Ukrainian pupils also seem, on balance, to be stronger at maths and display a mastery of numbers that puts them in advance of where Irish students are, several teachers say.

“Our teachers do certainly say they are very, very strong at maths and science. We’ve see that,” says Tobin.

West agrees: “Maths is strong – and some of the methods they use are very different in areas like long division, for example.”

On the downside, Mahdyk says, Ukrainian schools are saddled with large class sizes – often up to 40 pupils – and a system that can heap pressure on the shoulders of students at an early age.

“We’re in the process of changing the education system to make it less stressful with less pressure... I notice here that children are happier to attend school. They know they will be met a smile and teachers are very kind to them. There’s no pressure and no shouting, but classes are still well behaved.”
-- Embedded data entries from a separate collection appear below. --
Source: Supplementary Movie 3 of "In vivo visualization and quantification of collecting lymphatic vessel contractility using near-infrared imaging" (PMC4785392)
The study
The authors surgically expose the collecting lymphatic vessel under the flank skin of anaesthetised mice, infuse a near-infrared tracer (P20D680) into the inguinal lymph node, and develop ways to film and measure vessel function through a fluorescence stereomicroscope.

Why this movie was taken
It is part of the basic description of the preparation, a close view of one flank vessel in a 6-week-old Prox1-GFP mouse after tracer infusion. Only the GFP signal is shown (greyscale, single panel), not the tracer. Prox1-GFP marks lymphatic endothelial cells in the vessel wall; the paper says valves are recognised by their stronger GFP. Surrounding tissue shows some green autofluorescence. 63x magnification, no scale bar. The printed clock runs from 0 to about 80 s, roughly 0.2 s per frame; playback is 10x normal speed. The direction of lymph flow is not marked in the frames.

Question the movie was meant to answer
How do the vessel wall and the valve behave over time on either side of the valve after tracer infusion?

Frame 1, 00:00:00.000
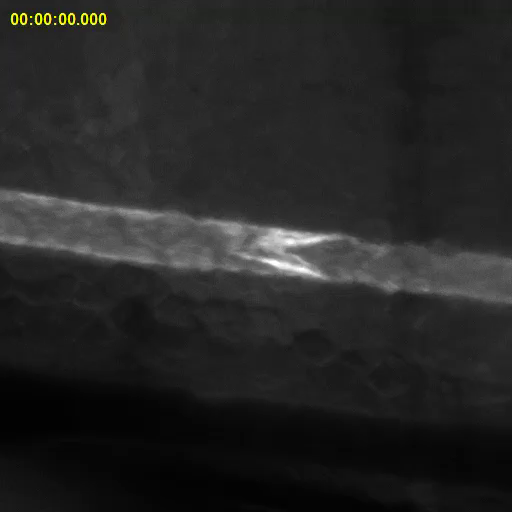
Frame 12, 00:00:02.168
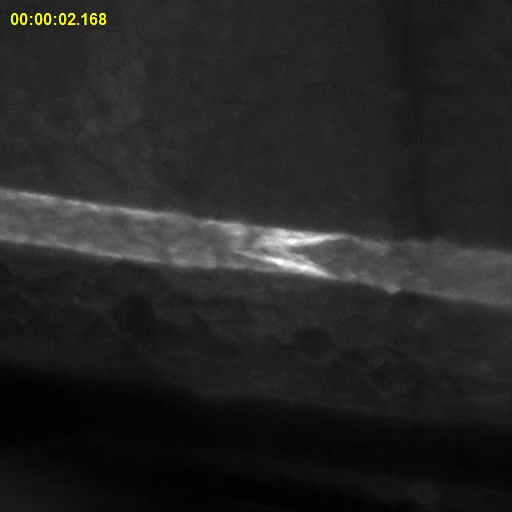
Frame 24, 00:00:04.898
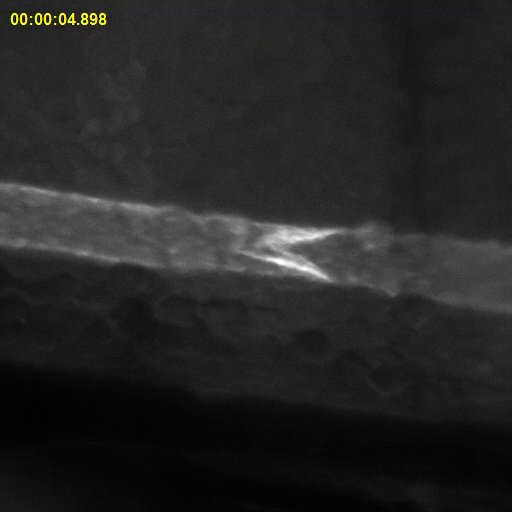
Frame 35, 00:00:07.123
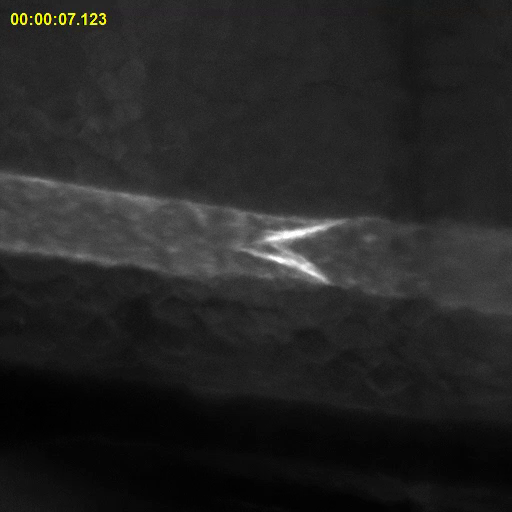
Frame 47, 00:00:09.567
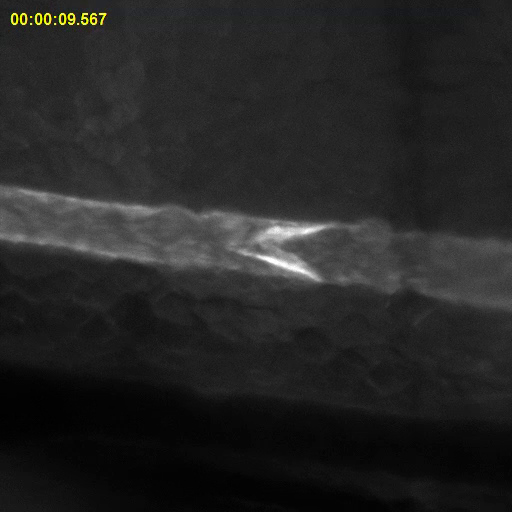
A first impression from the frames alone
The first, large dilation passes without valve closure, yet the next seven all close the valve. Seen: the wall widens on both sides to about 7.4 s, comparable with or larger than later beats, but the leaflets stay apart, and in the kymograph their separation increases. From about 15 s every dilation joins the leaflets in a midline strip. Inference: the wall beat and valve closure can be uncoupled, so dilation alone does not close the valve. Either no adverse pressure difference formed (both sides filled together), or the distended valve needed more back-pressure to close. Established: distension raises the closing pressure of isolated lymphatic valves. This looks like a change of state soon after the load. It is one beat in one vessel.

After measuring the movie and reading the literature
One lymphatic beat leaves the valve open
In one mouse lymphatic vessel, the valve stayed open in one of eight beats, the one in which the segment before it swelled more than the segment after it, but whether that swelling was the cause or the result of the open valve is not known.

A collecting lymphatic pumps by squeezing one segment after another, with valves that shut when pressure downstream exceeds pressure upstream. The cause of the event below is untested: Movie 3 has no tracer and no pressure record, and the simplest width-based test of my reading came out against it.

What is seen. In 1 of 8 beats, the first recorded, the valve does not close; in 7 of 8 it does. The leaflets stay a V in every beat-1 frame inspected, and a midline contact index never rises above 1.24, against 1.73-1.86 in the closures. Drift, focus and repeated frames do not explain it. On the sinus side, taken as downstream, beat 1 is ordinary (84 px; later 79-87). On the other side it is exceptional (96 px; later 68-80), and that side then empties poorly.

What it may mean. Before 7 of 7 closures the downstream side widens faster than the upstream side in 5- and 8-frame windows; in beat 1 the reverse holds in all 12 windows measured. So perhaps no adverse pressure difference formed and the valve was an open conduit, the first reader's first alternative. I put this at 0.45. Three results weaken it. With 12-frame windows only 5 of 7 closures keep the sign. At equal downstream width, beat 2 has as much or more upstream width than beat 1, yet closes. And much of the upstream excess develops while the valve is already open, so it may be a result of non-closure, as in reflux (0.2). Distension raising the closing pressure is established and may contribute (0.2), but beat 1 passes without closing through the widths at which later beats close.

The proposed change of state soon after the load is weak. The clock is not tied to the infusion. In Movie 2, by eye, none of about 12 pre-infusion cycles closes the valve; afterwards 6 of 8 scorable cycles close. The two that do not are one cut by the clip start and one, with a doubtful half-join, after six closures; neither shows upstream overfilling. Movies 10 and 11 also show contractions with an open valve, uncounted. Movie 2 closes about three to seven frames after the widest point; Movie 3 closes before it.

The paper reports activation of the valve by infusion, not skipped closures, in the text read; Figs 1 and 2 do not show one. Open-biased valves and pressure-driven flow are known. What remains is one real skipped closure in one vessel: a new case of a known kind.

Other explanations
1. Distended valve needs more back-pressure (about 0.2, may add to the above). FOR: established in isolated lymphatic valves (stated in the paper of); width just upstream of the valve (x=350) peaks near 85 px in beat 1, against 59-69 px at the 7 closures; in Movie 11 closure appears only some time after a constrictor. AGAINST: beat 1 passes through those same widths without closing, and beat 2 closes at matched widths. By eye, Movie 11 is already narrowed before closures begin, and the drug is a confounder.
2. Reflux through an open valve (about 0.2). FOR: after closure in 7 of 7 later beats the downstream side still widens by 8-17 px; with the valve shut that fluid should come from further downstream (inference). The same pulse meeting an open valve would give the upstream excess. AGAINST: upstream widens faster than downstream (maximum 2.60 v 1.77 px/frame) and the leaflets are not bowed upstream. Timing across the valve is within measurement error and cannot decide.
3. One-way change of state soon after the load (about 0.07). Clock zero is the recording start, not shown to be the infusion; upstream starts narrow (52 px); in Movie 2 one skipped closure follows six closing cycles. FOR: upstream peak does fall over beats 1-4 (95.9, 80.2, 73.7, 68.3).
4. Focus, projection or display artefact (about 0.03). No jump in beat 1; contact of the tips out of the plane cannot be excluded.
Remainder (about 0.05): none of these.

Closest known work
Nearest opened: PMC12658363 (passages). It states that in earlier rat and mouse work the adverse pressure needed to close a lymphatic valve rises 10-20-fold as the vessel distends. Same: open valves can fail to close for mechanical reasons. Differs: isolated vessels, imposed pressures; its own new data are on veins.
PMC4785392 (source, opened): same movie; valve activation by infusion, no skipped closure described.
PMC6650476 (passages): model; valves biased open, favourable gradients add pressure-driven flow. Simulation only.
PMC12148206 (passages): isolated rat vessels; raised inflow pressure promotes antegrade contraction waves. If the upstream pressure was high in beat 1, this predicts an upstream lead, which is not what beat 1 shows.
PMC10915029 (passages): Prox1-GFP valves open under favourable and closed under adverse pressure, matching the two shapes.
The primary valve-gating paper was not found by search.
Left as new: one skipped closure in a living mouse with widths on both sides. No new mechanism is shown.

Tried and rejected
- Greater upstream width as a static predictor of non-closure: came out against; beats 1 and 2 match, beat 2 closes.
- Contraction order: on the downstroke the right side leads by roughly 0.7-2.5 frames in 7 of 7 later beats, and lags by about half a frame in beat 1. Cross-correlation gave inconsistent signs at some positions in beats 5, 7 and 8, and the effect is near the 0.2 s frame step. Not claimed.
- Direction of the filling pulse by cross-correlation: lags hit the search limit in later beats. Not used.
- Leaflet-gap peak picking fails when leaflets merge; replaced by the contact index and frames by eye.
- One-way settling after infusion: not supported by Movie 2.
- Movie 4 is a filmed screen in NIR with no leaflets visible; Movie 1 changes field and channel.
- Movies 10 and 11: every second frame kept, valve near the frame edge, a blank stretch in Movie 10, no cycle count; brief closures could be missed.

She also praises the Irish system’s emphasis on subject choice at second level; in Ukraine, she says, subjects such as science and biology are often mandatory.

At second level, schools also have good news to report on how students are settling in, though their needs can be more complex.

Trinity Comprehensive School in Ballymun was one of the first to enrol Ukrainian pupils. Principal Frances Neary says transition year (TY), in particular, has helped new arrivals to adjust and make connections in the wider community.

“It made sense for many of the pupils to go into TY because there isn’t academic pressure and we could focus on the students developing positive relationships with their peers. It’s worked out really well,” she says.

The school has a buddy system that helps to immerse new students in school life, while it has an extensive learning support team that is providing English language tuition to the new arrivals.

Among the few grumbles from schools when it comes to the State’s response to new arrivals from Ukraine are decisions by housing authorities to move families to different areas after they have put down roots in a school.

Some schools also complain that the speedy response to Ukrainian arrivals highlights a “two-tier” system that is less responsive to the needs of other refugees. Education officials say these issues are being worked out.

As happy as many Ukrainian students are in the Irish system, Mahdyk says all students ultimately want to return home sooner rather than later. She continues to teach some of her pupils in Irpin online.

“We all hope that one day we can return to live in a peaceful, independent country,” she says. “We all want to come home to help rebuild our society. I think our society will be ever more united. We all want the same – to live in peace.”